By virtue of DaemonTasks already available in MR3, it is very easy to implement LLAP I/O in Hive on MR3. If LLAP I/O is enabled, a ContainerGroup creates an MR3 DaemonTask that is responsible for managing LLAP I/O. When a ContainerWorker starts, a DaemonTaskAttempt is created to initialize the LLAP I/O module. Once initialized, the LLAP I/O module works in the background to serve requests from ordinary TaskAttempts. The following code shows the entire implementation of DaemonTaskAttempts for LLAP I/O in Java (excluding the header section):

public class LLAPDaemonProcessor extends AbstractLogicalIOProcessor {
  public LLAPDaemonProcessor(ProcessorContext context) {
    super(context);
  }

  @Override
  public void initialize() throws IOException {
    Configuration conf = TezUtils.createConfFromUserPayload(getContext().getUserPayload());
    LlapProxy.initializeLlapIo(conf);
  }

  @Override
  public void run(Map<String, LogicalInput> inputs, Map<String, LogicalOutput> outputs) throws Exception {
  }

  @Override
  public void handleEvents(List<Event> arg0) {
  }

  @Override
  public void close() throws IOException {
  }
}

Since the LLAP I/O module does not communicate with anything else, all methods other than initialize() take no action.

Hive on MR3 configures LLAP I/O with exactly the same configuration keys that Hive-LLAP uses:

  • hive.llap.io.enabled specifies whether or not to enable LLAP I/O. If set to true, Hive attaches an MR3 DaemonTask for LLAP I/O to the unique ContainerGroup under the all-in-one scheme and the Map ContainerGroup under the per-map-reduce scheme.
  • hive.llap.io.memory.size specifies the size of memory for caching data.
  • hive.llap.io.threadpool.size specifies the number of threads for serving requests in LLAP I/O.

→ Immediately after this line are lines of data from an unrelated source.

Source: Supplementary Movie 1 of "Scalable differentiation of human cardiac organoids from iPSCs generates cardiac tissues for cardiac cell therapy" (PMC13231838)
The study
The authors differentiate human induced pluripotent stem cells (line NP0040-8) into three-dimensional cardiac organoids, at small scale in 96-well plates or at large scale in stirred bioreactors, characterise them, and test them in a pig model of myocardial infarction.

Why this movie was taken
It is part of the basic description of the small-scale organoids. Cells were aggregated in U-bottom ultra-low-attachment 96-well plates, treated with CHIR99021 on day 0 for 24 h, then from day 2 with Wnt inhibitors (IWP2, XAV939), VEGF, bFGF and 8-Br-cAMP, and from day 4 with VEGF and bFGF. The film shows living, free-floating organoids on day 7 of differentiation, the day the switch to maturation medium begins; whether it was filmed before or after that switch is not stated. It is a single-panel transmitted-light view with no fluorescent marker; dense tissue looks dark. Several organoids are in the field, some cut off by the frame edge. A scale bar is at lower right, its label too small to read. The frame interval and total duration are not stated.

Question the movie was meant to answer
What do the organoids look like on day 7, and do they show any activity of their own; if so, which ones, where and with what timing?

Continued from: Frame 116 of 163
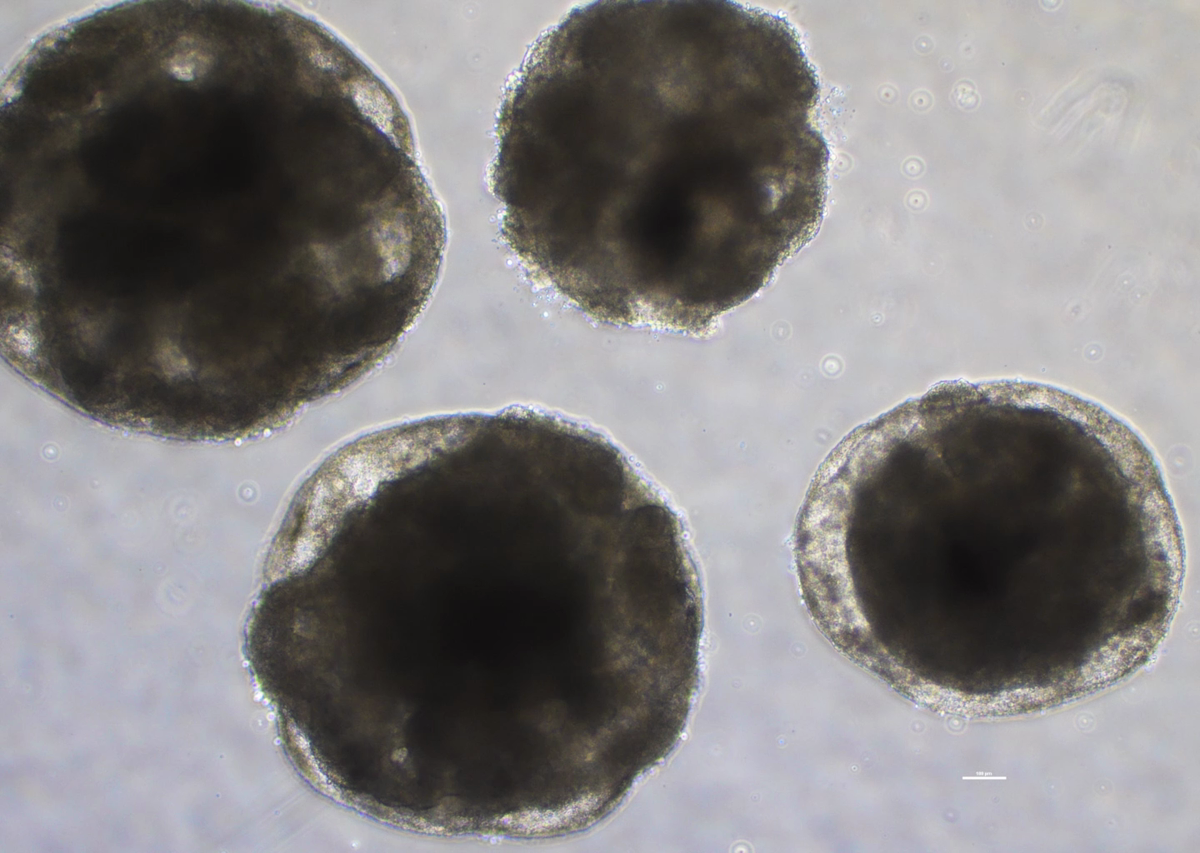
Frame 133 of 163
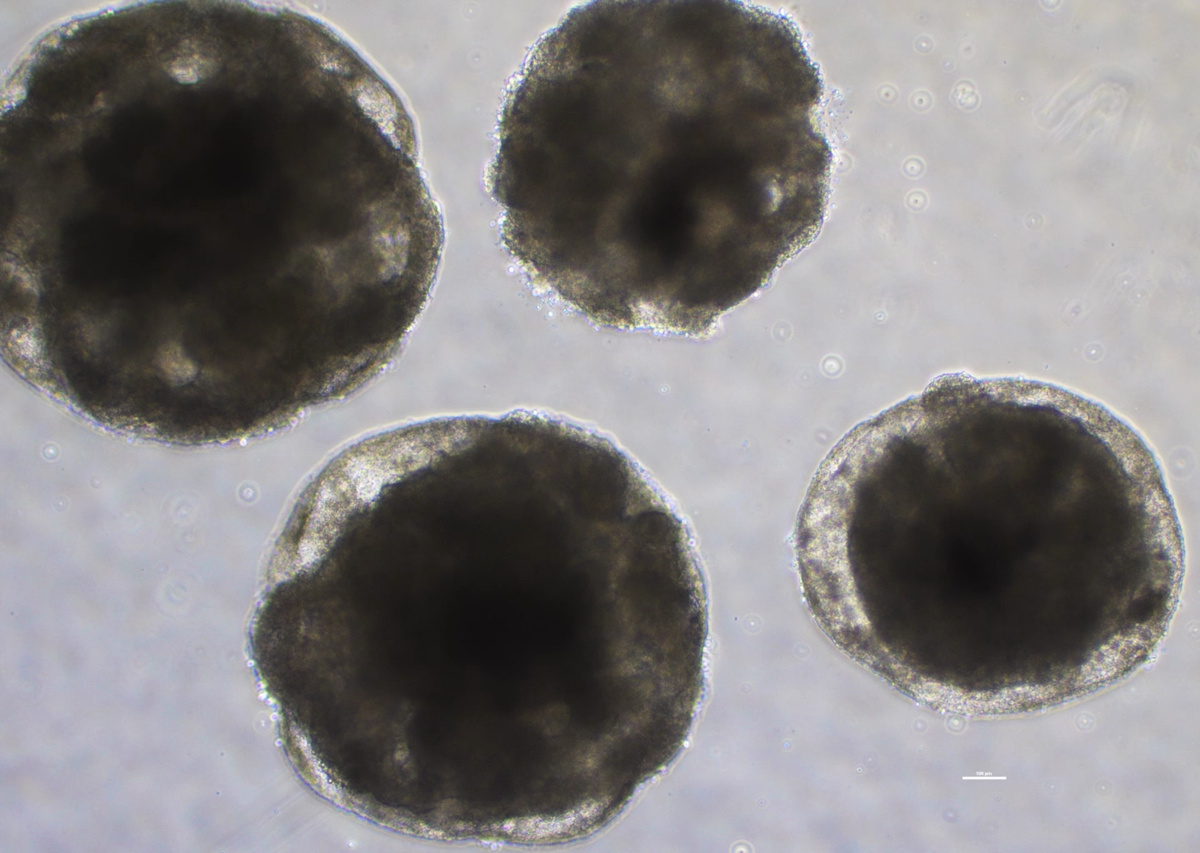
The central organoid fires a fifth time. It settles from its return stroke within the first few frames, rests, then jumps away from the upper-left neighbour in the last two or three frames, again about 32 frames after the previous onset. The deep lower landmark blurs while moving little and the wedge at the notch narrows, so the same coupled cells probably drive each cycle.

The upper-left organoid contracts first, while the central one is still at rest: its body lurches toward the ragged organoid, then the side facing that organoid draws in and its lower margin moves outward. Matching contractions began near frames 40 and 83, giving a steady cycle of about 43 frames and strengthening the case for its own, slower pacemaker. Its margin moves further as the central body starts, probably from added drag.

The ragged organoid reaches its fullest contraction early, then relaxes, its far flank returning outward over about ten frames. The rimmed organoid rises back toward its former position, stays shortened for much of the interval, then lengthens. Quick shortening and slower recovery in both fit active contraction followed by relaxation, though tilt could contribute to either outline.

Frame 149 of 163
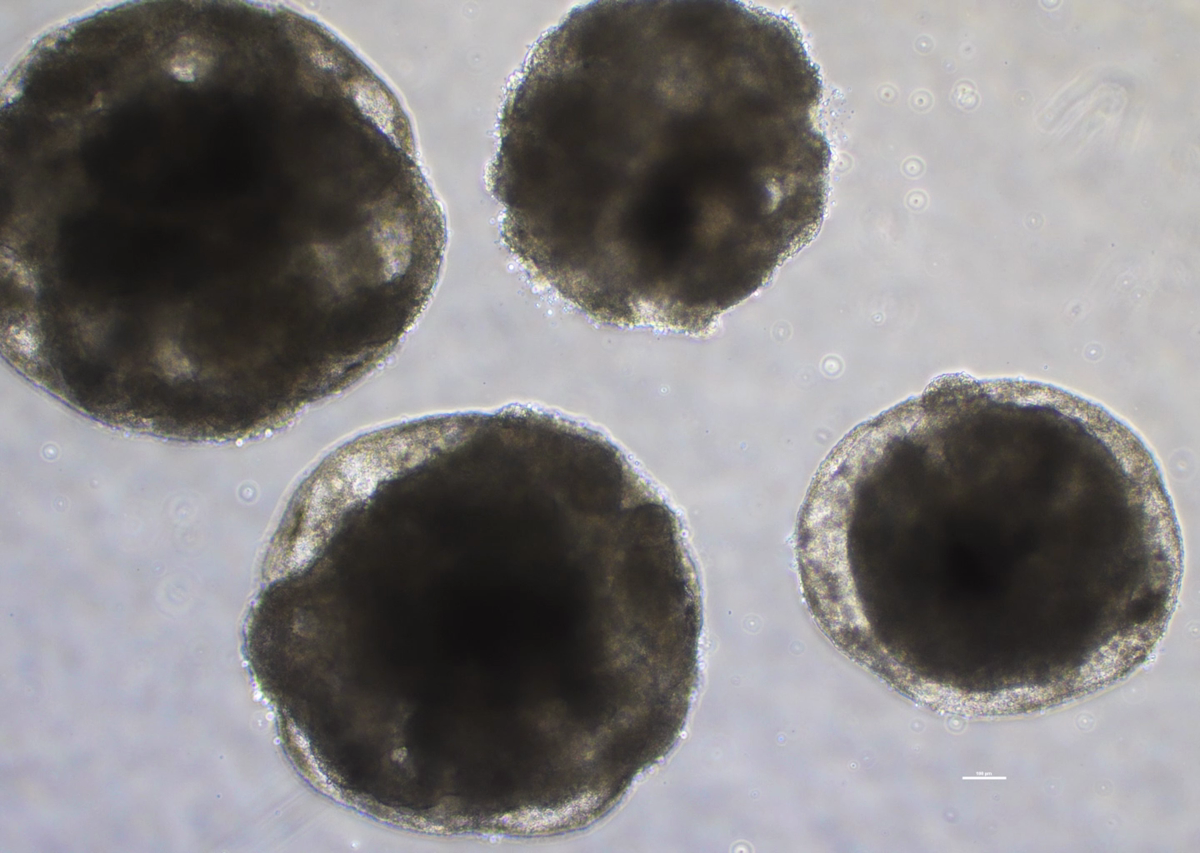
The central organoid completes its fifth outward stroke in the first few frames, creeps to its peak, and returns most of the way by the end, the return again about 32 frames after the last one. The same coupled cells probably carry each cycle. The clear wedge at the notch widens and the deep lower landmark sharpens with little movement, repeating the earlier deformation. The return builds over several frames and runs at about half the peak speed of the outward stroke. With the slight narrowing of the displaced body, this favours the outward stroke as active shortening and the return as elastic relaxation, though one view cannot prove it.

The upper-left organoid's lower margin reaches its furthest outward position early, then draws in through the rest of the interval while the side facing the ragged organoid moves out and settles. This is the relaxation of the beat that began just before the central stroke. Here it overlaps the central return, whereas the previous relaxation ran while the central body rested, so the phase keeps shifting between them.

The rimmed organoid finishes lengthening and then stays still. The ragged one rests until its far flank just starts to edge inward in the last two frames.

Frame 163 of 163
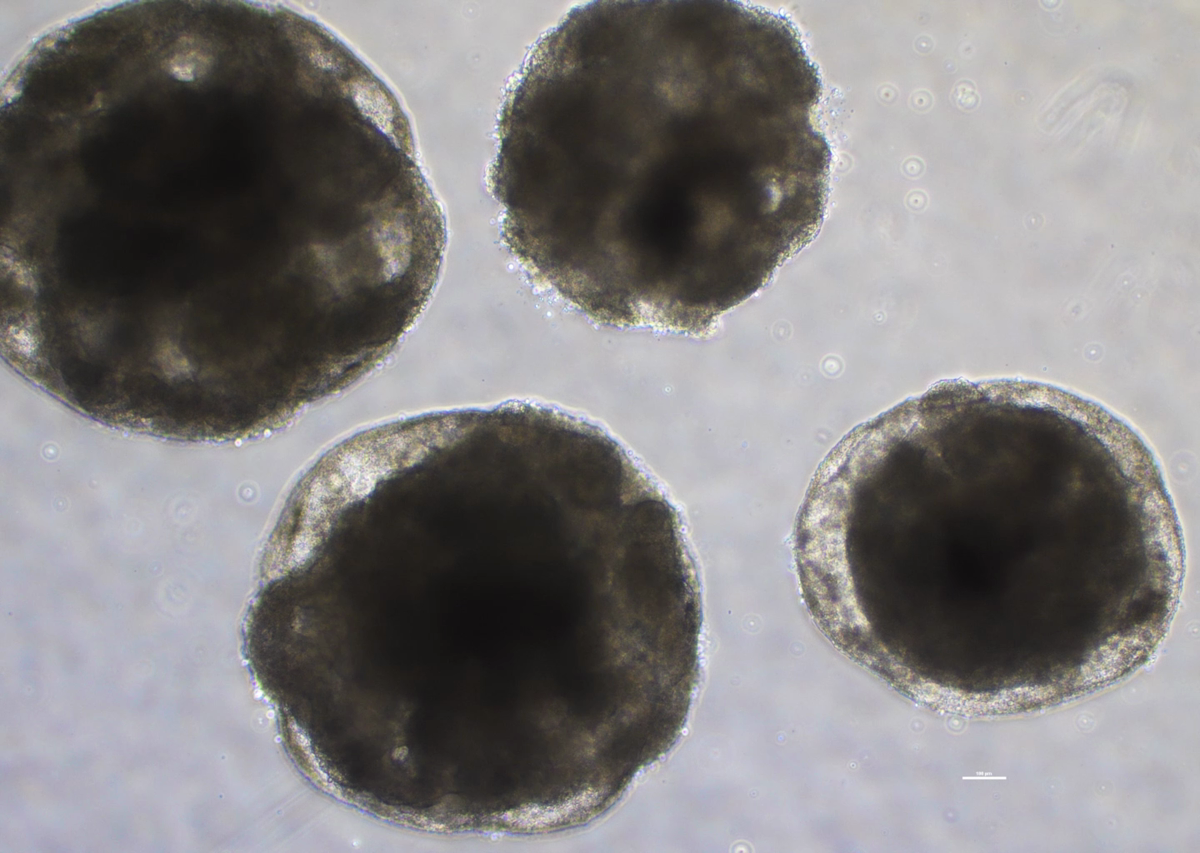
The rimmed and ragged organoids both beat again, which makes their own rhythms much more secure. The ragged one pulls its far flank in over the first few frames, holds, and is partly relaxed by the end. The rimmed one starts about three frames later: its upper pole drops, core and lower pole follow by less, and one flank edges outward. It then rises back to about half its peak displacement but stays shortened from pole to pole. Contractile cells in the core probably pull on the compliant rim, although tilt could contribute. The rimmed body repeats about every 40 frames and the ragged one about every 38; the ragged one, which first followed, now leads. Two bodies with a drifting order are unlikely to share one trigger.

The central organoid finishes its fifth return, rests, and just begins a sixth outward stroke in the last two frames, on its 31–32-frame schedule. The upper-left organoid holds its shape between beats.

Four organoids therefore probably keep separately timed rhythms. Real beat rates remain unknown without the frame interval, and the central body's outward stroke is probably, not certainly, the active one.

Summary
Cardiomyocytes in these week-old organoids probably already depolarise spontaneously, pass excitation through gap junctions and shorten together, pulling passive tissue along; voltage, calcium and cell identity are not seen. All four organoids move in repeating cycles. The central organoid moves away from its upper-left neighbour from about frames 5, 36, 67, 99 and 131, peaks near 13, 44, 76, 108 and 140, is half-way back near 20, 51, 83, 115 and 146, and starts a sixth stroke at 162. It cycles every 31–32 frames and is displaced by more than half for about 14–15. Its notch moves about three times as far as a deep lower landmark, so it deforms and probably tilts. The rimmed organoid jolts and shortens from pole to pole from about frames 32, 71, 111 and 152 (39–41 frames apart). The ragged organoid's far flank pulls in and its visible outline shrinks by a little over one percent from about frames 34, 72, 111 and 148 (37–39 apart), relaxing in between. The upper-left organoid draws in the side facing the ragged one and pushes its lower margin out from about frames 40, 83 and 126 (43 apart); an earlier beat was under way at the start. Without electrical contact between bodies, separate pacemaker groups best explain the four periods.

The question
On day 7 the organoids are rounded, compact bodies with differing clear compartments: a nearly complete rim, a broad crescent, scattered pockets, or almost none (frame 1). All four show rhythmic activity of their own. The central one swings as a whole (compare frames 66 and 76), the rimmed one shortens between its poles (70 and 74), the ragged one contracts at its far flank (70 and 78), and the upper-left one draws in its facing side (82 and 88). The central body is fastest, then ragged, rimmed and upper-left, and their phases slide past one another. Beating at day 7 agrees with earlier monolayer and bioreactor cultures using a related protocol, including this line (PMC6831300). Unknown frame timing prevents beat rates. The central outward stroke is probably the active shortening, because it is about twice as fast as the return and the body narrows slightly.

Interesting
The central organoid stays displaced, and the rimmed one shortened, for more than two fifths of each cycle. This could mean prolonged calcium release or slow relaxation in immature cells, or, for the central one, a floating body slow to recoil. I am confident of the timing, not its cause; simultaneous calcium and voltage imaging with a known frame rate, in free and gently held organoids, would separate these.

Motion is concentrated in parts of each organoid. Cardiomyocytes may occupy patches, with clear compartments moving passively, but tilt could imitate this; moderate confidence. Volumetric calcium imaging followed by troponin T and endothelial staining of the same organoids would test it.

The neighbours are weakly coupled by mechanics but not by rhythm. When the central body moves off, the resting upper-left one follows slightly without deforming, yet each keeps its period. Passive drag is my reading, with good confidence; separating neighbours should abolish the nudge and leave the beats. Whether the different periods reflect cell composition is a guess from four bodies, which sectioning many organoids after recording their rates could test.

Unlike Hive-LLAP, however, the size of the headroom for Java VM overhead (in megabytes) can be specified explicitly with configuration key hive.mr3.llap.headroom.mb (which is new in Hive on MR3). The following diagram shows the memory composition of ContainerWorkers with LLAP I/O under the all-in-one scheme:

llap.memory

Note that the heap size of Java VM (for -Xmx option) is obtained by multiplying the memory size of all TaskAttempts (e.g., specified with configuration key hive.mr3.all-in-one.containergroup.memory.mb under the all-in-one scheme) with a factor specified with configuration key hive.mr3.container.max.java.heap.fraction. Here are a couple of examples of configuring LLAP I/O when hive.llap.io.enabled is set to true:

  • hive.mr3.all-in-one.containergroup.memory.mb=40960,
    hive.mr3.container.max.java.heap.fraction=1.0f,
    hive.mr3.llap.headroom.mb=8192,
    hive.llap.io.memory.size=32Gb
    Memory for TaskAttempts = 40960MB = 40GB
    ContainerWorker size = 40GB + 8GB + 32GB = 80GB
    Heap size = 40960MB * 1.0 = 40GB
    Memory for Java VM overhead = Headroom size = 8GB
  • hive.mr3.all-in-one.containergroup.memory.mb=40960,
    hive.mr3.container.max.java.heap.fraction=0.8f,
    hive.mr3.llap.headroom.mb=0,
    hive.llap.io.memory.size=40Gb
    Memory for TaskAttempts = 40960MB = 40GB
    ContainerWorker size = 40GB + 0GB + 40GB = 80GB
    Heap size = 40960MB * 0.8 = 32GB
    Memory for Java VM overhead = Memory for TaskAttempts - Heap size = 8GB

In order to use LLAP I/O in Hive on MR3, those jar files for LLAP I/O should be explicitly listed for the configuration key hive.aux.jars.path in hive-site.xml, as shown in the following example:

<property>
  <name>hive.aux.jars.path</name>
  <value>/home/hive/hivejar/apache-hive-2.3.3-bin/lib/hive-llap-common-2.3.3.jar,/home/hive/hivejar/apache-hive-2.3.3-bin/lib/hive-llap-server-2.3.3.jar,/home/hive/hivejar/apache-hive-2.3.3-bin/lib/hive-llap-tez-2.3.3.jar</value>
</property>

Since LLAP I/O in Hive on MR3 does not depend on ZooKeeper, the following configuration keys should be set appropriately in hive-site.xml so that no communication with ZooKeeper can be established.

  • hive.llap.hs2.coordinator.enabled should be set to false.
  • hive.llap.daemon.service.hosts should be set to an empty list.